What is being asked → Report the count of lines below in which the string "butterfly" occurs; include nothing else.

Dataset records →

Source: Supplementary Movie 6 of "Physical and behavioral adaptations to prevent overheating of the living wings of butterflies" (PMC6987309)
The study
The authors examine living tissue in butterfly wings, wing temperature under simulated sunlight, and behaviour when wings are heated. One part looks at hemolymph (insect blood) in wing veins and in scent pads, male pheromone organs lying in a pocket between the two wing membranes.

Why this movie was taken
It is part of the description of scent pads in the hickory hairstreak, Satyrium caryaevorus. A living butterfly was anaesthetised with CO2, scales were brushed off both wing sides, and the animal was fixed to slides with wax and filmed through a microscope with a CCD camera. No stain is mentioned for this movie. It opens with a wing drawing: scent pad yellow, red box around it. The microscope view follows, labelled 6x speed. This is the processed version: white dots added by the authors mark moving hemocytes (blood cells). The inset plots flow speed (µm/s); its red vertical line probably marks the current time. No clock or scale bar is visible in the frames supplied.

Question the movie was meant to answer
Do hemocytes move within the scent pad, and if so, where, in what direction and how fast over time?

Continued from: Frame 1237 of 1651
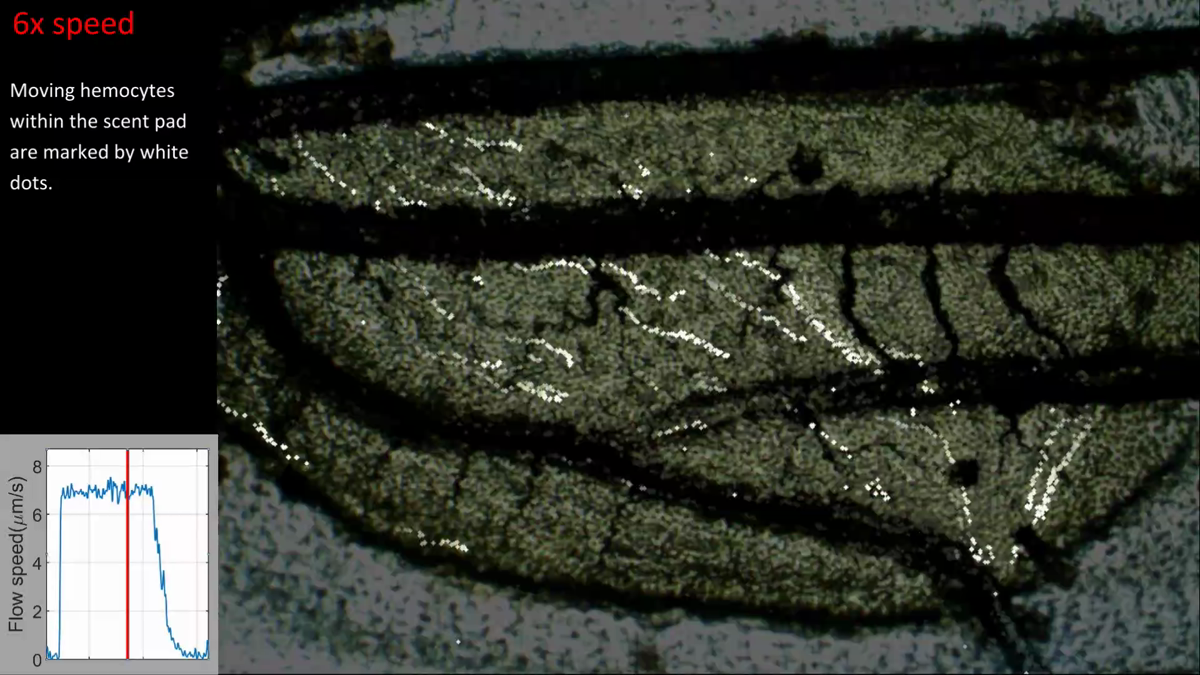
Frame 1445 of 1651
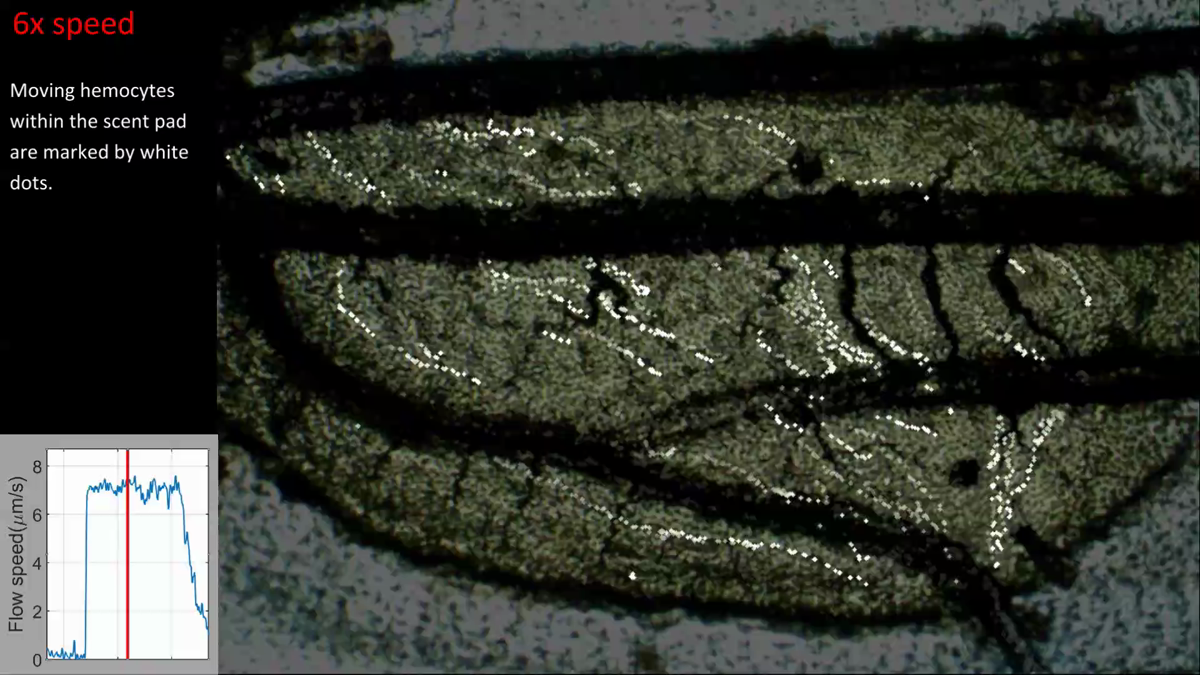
The scent pad's supply completes a third off-on cycle: flow falls from about 7 µm/s, hemocytes in every sector dwindle to a few stragglers and vanish, and after a near-zero stall all sectors restart together at the same speed. Such a repeatable plateau suggests a stereotyped drive through stable channels, with CO2 failure unlikely.

Hemocytes also fill in the routes. Cells enter each bay between the fine branches of the middle sector, including one beyond the outermost branch, supporting seepage along the vein's length. In the far-border strip, a long track now runs beside the vein toward the outlet, so this strip is perfused too, if intermittently. No route reverses.

The rhythm is less regular than the speed. This fall plus stall takes only about 100 frames, against about 145 in the cycle before, while the plateau changes little; the new plateau is set on the plot to last about one and a half times this pause. The pump therefore seems to run for a fairly fixed time and rest for a variable one. A pump with its own intermittent bursts, or a heart that feeds the wing in only one beating direction, could both do this; neither is in view.

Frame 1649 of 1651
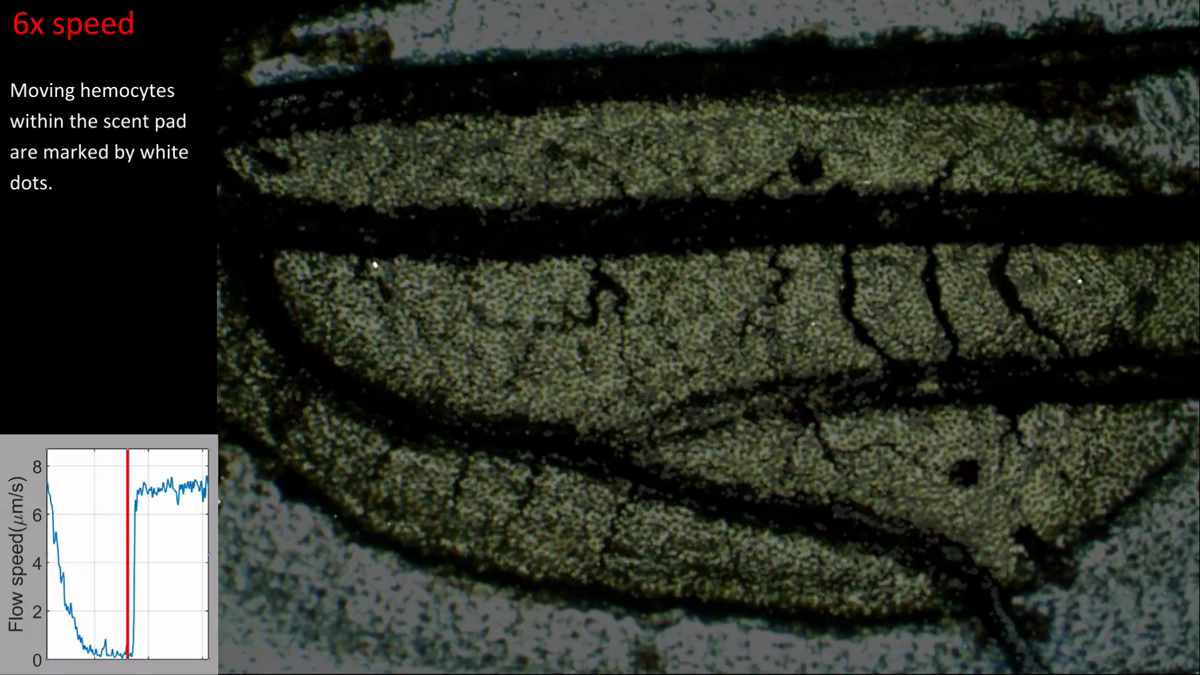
The scent pad's perfusion ends the movie in another stall, so its supply is pulsed rather than continuous. Flow first holds near 7 µm/s while hemocytes keep crossing the middle sector and converging on the forked sector's outlet. The far-border strip loses most of its tracks before the fall, suggesting that few cells happened to arrive there rather than that drive failed. Speed then drops steeply and tails off to about 0.2 µm/s. By the end only a few isolated marks remain, and the residual speed may be little more than tracking error.

The slowing flow reveals how cells leave. One hemocyte track in the forked sector runs up to the vein edge, crosses onto the vein and continues along it toward the outlet, and another runs straight from the tissue into the leaving vein. Still later, with the pad's speed already near 0.3 µm/s, marks keep advancing outward along the leaving vein. Vein flow there thus outlasts flow in the tissue, at least briefly, as might happen if the vein offers less resistance or drains other tissue as well.

Hemocytes thus do move within the pad, one way along lasting channels, and drain into this vein. Shared stalls without reversal favour an intermittent common drive over clogging or tidal flow. Suction at the outlet is the better guess, because a wing heart draws hemolymph from this corner of the pad in the authors' companion footage of Parrhasius m-album; no pump is visible here. The plot predicts an abrupt restart just ahead, but this footage stops before showing it.

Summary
The scent pad is a living organ perfused from the wing veins. In the authors' map (frame 265), hemolymph runs outward in the veins, seeps through their sides into the pad and gathers at a vein leaving its far edge. The live footage largely supports this for the tissue and for the outlet; flow inside the other dark veins is harder to see. In frames 273–709, which ran in near real time judging by the plot's time marker, marked hemocytes crossed the pad between the veins at about 7 µm/s. After a scene break, the 6x footage opened in a stall near zero (821). Flow then restarted abruptly three times (near 852, 1134 and 1383), each time returning to about 7 µm/s, and fell back more gradually, ending in another stall (1649). One cycle takes about 250–280 frames, or about a minute if the video plays at 25–30 frames per second; the authors' supplement also gives about one cycle per minute. All main sectors stopped and restarted nearly together, with no visible reversal. An intermittent shared pump is therefore likely, but none is visible in this field.

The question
The movie clearly answers whether and where hemocytes move: they pass through the pad's own tissue, in all the main sectors, with sparser traffic in the far-border strip (273–709, 1029–1445). They run obliquely from the leading-edge side toward the rear and outer margin, and in the forked sector they converge on the outlet from both sides (481, 689). Speed alternates between about 7 µm/s and nearly zero (821, 1029, 1237, 1445, 1649). Drainage is seen directly while flow slows: marked cells pass from the forked sector into the leaving vein and travel outward along it (994–1015, 1540–1597). The answer is partial for entry from the supplying veins, because cells cannot be followed inside their dark walls, and for the cause of the pulses. Tracks and speeds depend on the authors' marking of one CO2-treated animal.

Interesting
First, flow stops in all sectors together without reversing. The pump may pull rather than push: in companion footage of Parrhasius m-album, a wing heart beats at the corresponding corner of the pad, captioned as drawing hemolymph through it, and wing circulation in both species is classed as one-way, unlike tidal flow in Vanessa cardui (PMC10036482). I am fairly confident of a shared drive, and moderately of suction at the outlet; what switches it on and off, perhaps heartbeat reversal, is open. Filming the tissue just beyond the outlet, the dorsal heart and the pad together, with and without CO2, would test this.

Second, restart takes about 9 frames, whereas the fall takes roughly 35–55 and tails off, and cells in the leaving vein briefly keep moving when the pad has almost stopped (1588–1597). Pressure may even out slowly through narrow tissue spaces after pumping ends. The asymmetry is clear and repeats, but this cause is a moderate guess, since the pump itself could wind down slowly. Pressure recordings at the wing base and outlet, compared with speed in the pad, would separate these.

Third, hemocytes reuse routes beside fine dark branches, probably tracheae. Lasting channels might bring oxygen and hemolymph to the same secretory cells. Route reuse is well supported; the branches' identity and role are not. Electron microscopy or micro-CT, plus injected fluorescent tracer, could map channels, tracheae and vein openings.

Written solution → 2